金发少年转过身,身上侍童制服上都是血迹,手里拿着止血仪器,上面也沾满了血迹,不用再说什么,一切都清楚。
弗栗多走上来,二话不说,朝少年狠狠地伸出大手,“啪”一声清脆的耳光声,回响在黑暗之中。
“狼崽子在幼年时期和狗仔一样可爱。”弗栗多低沉地说道,“但一旦长大,他父亲给他那被诅咒的鲜血,就会赐予他嗜血冷酷的牙齿和利爪。”

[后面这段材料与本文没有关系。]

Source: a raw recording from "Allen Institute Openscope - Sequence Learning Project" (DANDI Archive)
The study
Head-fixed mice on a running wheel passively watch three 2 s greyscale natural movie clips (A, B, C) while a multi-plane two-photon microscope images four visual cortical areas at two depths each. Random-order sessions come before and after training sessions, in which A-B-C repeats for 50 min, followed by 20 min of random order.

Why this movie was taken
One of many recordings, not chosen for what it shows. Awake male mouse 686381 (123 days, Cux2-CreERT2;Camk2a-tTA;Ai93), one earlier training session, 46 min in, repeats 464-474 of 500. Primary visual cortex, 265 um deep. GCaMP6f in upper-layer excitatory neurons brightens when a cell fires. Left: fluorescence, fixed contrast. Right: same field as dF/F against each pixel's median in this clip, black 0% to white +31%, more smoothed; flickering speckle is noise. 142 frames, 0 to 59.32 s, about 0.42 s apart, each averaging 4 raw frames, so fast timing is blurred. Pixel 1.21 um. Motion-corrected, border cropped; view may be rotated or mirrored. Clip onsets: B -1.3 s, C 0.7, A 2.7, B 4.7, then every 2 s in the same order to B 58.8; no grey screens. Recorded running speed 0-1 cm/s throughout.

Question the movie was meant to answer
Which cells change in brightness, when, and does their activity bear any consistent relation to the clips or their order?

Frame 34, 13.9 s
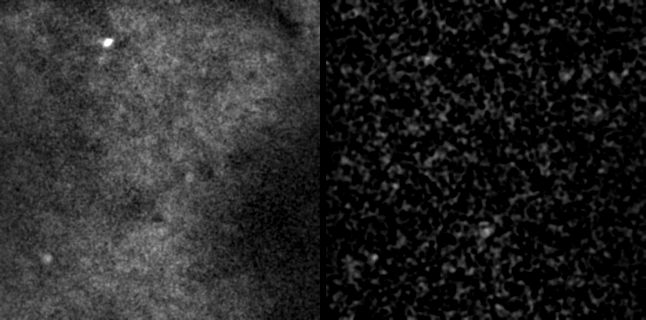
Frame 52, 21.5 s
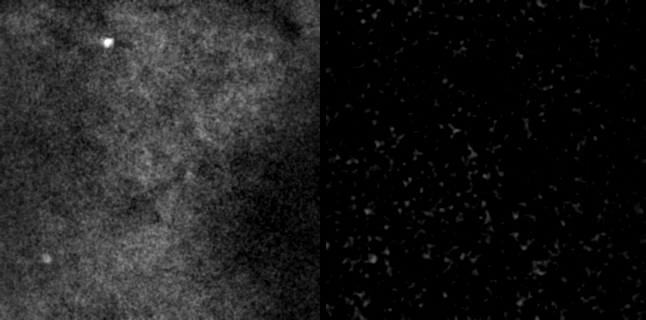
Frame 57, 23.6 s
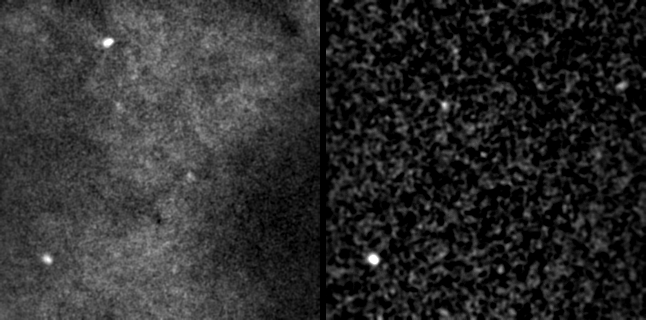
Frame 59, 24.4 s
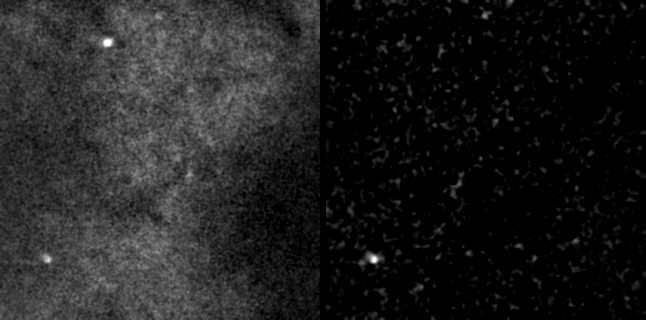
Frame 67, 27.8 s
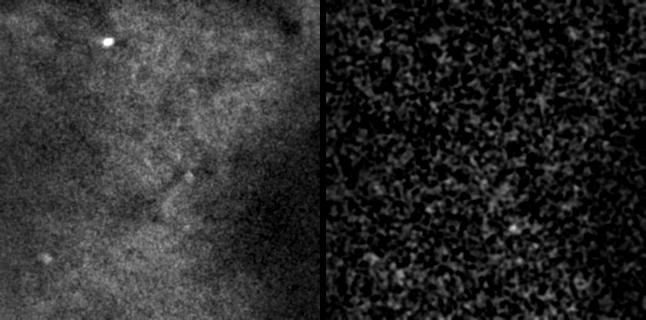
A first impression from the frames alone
One neuron fires for seconds on three consecutive A-to-B passes, then almost stops. Seen: a brief flash at 4.6 s, then activity across A-to-B at about 10.1-12.2 and 16.4-19.8 s and from 22.3 s through C to about 26.9 s. It is flat on the next two passes, weak at 40.8 s and short at 45.9 s. Each strong response starts in late A, but they last different times and the last runs through C. Inference: the clip may set when firing starts, while a slower excitability or network state sets whether it starts and how long it lasts. Learned anticipation of B, adaptation and chance clustering remain possible. The return at the same site argues against permanent loss from the plane.

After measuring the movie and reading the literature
A movie-timed neuron responds strongly, then mostly lapses
While a mouse watched the same three clips over and over, one visual-cortex neuron brightened late in clip A on six of nine complete passes, with three strong, slowly fading responses in a row and then mostly weak or missing ones, although its resting glow and the focus stayed steady.

First, the limits. The tests that would decide this, the full 500 repeats, pupil size and a random block from the same session, could not be run. Two available checks went against a fixed link to clip A: four days earlier, in random order, the likely same cell answered none of five complete A clips and fired once late in C, and nine days later its site was silent.

What is seen is one cell. It brightens late in clip A on six of nine complete passes. Responses grow from 26% to at least 65, 81 and 68%, then come two passes with no new response, then 16%, 30% and nothing. Strong peaks are clipped, so they are lower bounds. "Almost stops" is slightly too strong, since the cell returns twice.

The six onsets fall 0.65-1.93 s into A. Chance gives such tight timing about 0.3% of the time, but other settings give p of 0.04-0.07. Locking is likely, not proven.

Duration is mixed. The strong responses take 1.3-2.1 s to halve, against 0.4-0.8 s for 30 responses in six comparison cells. A brief flash in the same cell halves in 0.4 s, and extra rises during C survive a slow decay model, so some firing probably continued in the third pass. But an isolated event at the matched site on another day also fades slowly, so slow calcium clearing may explain much of it.

The lapse is not a focus fault: the resting spot stays bright over its surround, and the field shifts by no more than 0.05 px. Nor is a shared state visible in running, global brightness or other sites, although those sites are sparse and pupil is missing.

That a slow private state sets strength and duration is untested. Three strongest of nine passes in a row has an 8% chance, and the cell was picked for it. Among seven locked cells measured alike, two cluster and five do not. Graded or skipped responses are themselves common: they appear in two of three other A-B-C movies.

Averaging four frames blurs onsets but cannot make seconds-long bouts. The short excerpt, however, could make a chance run look special.

The record reports no such result, and no paper on the dataset was found. The nearest known work I opened, PMC8397750, already describes V1 movie responses as timed episodes of variable gain. What remains new is a clear one-cell, pass-by-pass example with unusually long bouts.

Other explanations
Overlapping, so probabilities need not sum to one.
1. Independent pass-to-pass variability, run by chance: about 50% as the account of the run. Three consecutive strongest has chance 0.083; 5 of 7 locked cells show no clustering.
2. Shared arousal or network state: about 15%. Running 0-1 cm/s; onsets at 201 other candidate sites per cycle were 12, 7, 6, 10, 12, 7, 11, 17, 10, with no rise in strong passes; correlation with global brightness 0.01, with the other-site mean -0.27. Many sites are noise peaks and pupil was not available, so this is weak exclusion.
3. Adaptation after strong firing: about 15%. A lapse follows three strong bouts, but responses first grew, and the last passes are silent after weak ones.
4. Learned anticipation of B: about 5%. Onset precedes B, but late-A frames predict the same; 0 of 5 random-order A clips, 3 of them followed by B, evoked it, on another day.
5. Spontaneous bouts with a near-6 s rhythm: about 15%. Intervals 5-7 s and one near three cycles; the 15028 event in C and the setting-dependent phase p favour it somewhat.
6. Focus, motion or display artefact: under 3%.
7. Slow calcium clearing instead of sustained firing: about 50% for most of the duration. For: slow decay of the isolated 15028 event. Against: the same cell's 4.6 s flash halves in 0.4 s, and extra rises survive a 2.5 s decay constant.

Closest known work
Nearest, passages opened: PMC8397750, awake mouse V1 two-photon, repeated natural movies; sparse episodes precise in time (about 0.6 s) with variable rate, more across weeks than within a session. Same: fixed phase, variable gain. Differs, and all that is left as new: one example of the variation pass by pass within a minute, with long slowly fading bouts.
PMC10619982 (passages opened): movie-fields from 0.02 to 20 s, V1 median about 157 ms. Same: movie-locked fields of widely varying length. Differs: one longer movie, trial-averaged spikes.
PMC10849505 (passages opened): V1 layer 2/3 sequence learning, drift of population vectors over 30 min, ramping also at baseline. Differs: 250 ms static elements, population averages.
Abstracts only: PMC8397766 (across-session drift to movies), PMC4534383 (shared gain variability; here no sharing is visible), PMC11076042 (model of drift from slow intrinsic excitability).

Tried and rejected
Could not be run: full 500-repeat onset, duration and shifted-trace tests; pupil; same-session random block; a naive A-B-C V1 movie of this mouse. Came out against or weak: phase p 0.041-0.067 under other settings; clustering absent in 5 of 7 locked cells; 0 of 5 random-order A clips answered, and silence in 15060; slow decay also in an isolated event.
Processing: the excerpt was not chosen for content, but 59 s cannot show whether the run is exceptional. Averaging 4 raw frames blurs onsets by 0.42 s and cannot create 5 s bouts. The movie is a single plane, not a depth projection. The dF/F median baseline was not used for traces. Display clipping hides true peaks and lengthens half times. The surround ring takes up some of the cell's own glow, so strong peaks are underestimated; a wider ring gives 67, 84, 69%.
Focus or drift loss rejected. Cross-day match: vessels register (r 0.83 and 0.69), predicted site about 2.3 px from the active 15028 cell, so identity is likely, not certain (local check).

卡尔基天生身体坚强如岩石,这记重击只能让他略微侧过脸,手里的仪器滚落在地上。
“卡尔基!”伐楼那赶紧过来照顾他,“快点把头抬起来!你流鼻血了!”
“大团长,你无权体罚卡尔基,这是违反规定的!”浅金色头发的伐楼那用靛青色的眼睛盯着比自己高大得多的弗栗多,显示出坚定果敢的气质来,“你可以不满意我们的服务,把我们退回,但不能打人!”
“卡尔基,我带你去找医疗兵。”伐楼那扶着他,慢慢地走了。
“我总觉得大团长……他认为我以后会变成一个恶魔。”卡尔基用手一抹鼻子,血流得到处都是,到处是血腥味。
“如果我未来成为大团长,我绝对不要像他一样。卡尔基,你也这样想吗?”伐楼那认真地看着朋友一侧被打肿的脸,以及一脸的鼻血,“答应我,如果未来你有机会成为大团长,绝对不要像弗栗多这样,对待弱小如此残忍!”
他还记得伐楼那坚决的口气,超乎他年龄的成熟,如果说卡尔基的灵魂是一位英勇的骑士,那伐楼那内心居住着一位公正的国王。
然而,宅心仁厚的伐楼那25岁就死了,他没有能成为大团长,甚至没能当成执事,他在战场上杀的人太少了。成为大团长的是卡尔基,一样杀人如麻,甚至一样冷酷无情。
站在梅西耶尸横遍野的处决现场,弗栗多大团长的预见似乎成真。
善能生出更多的善,恶能生出更多的恶。他当然懂这个道理,上任大团长的第一件事他就废除了所有的严酷体罚。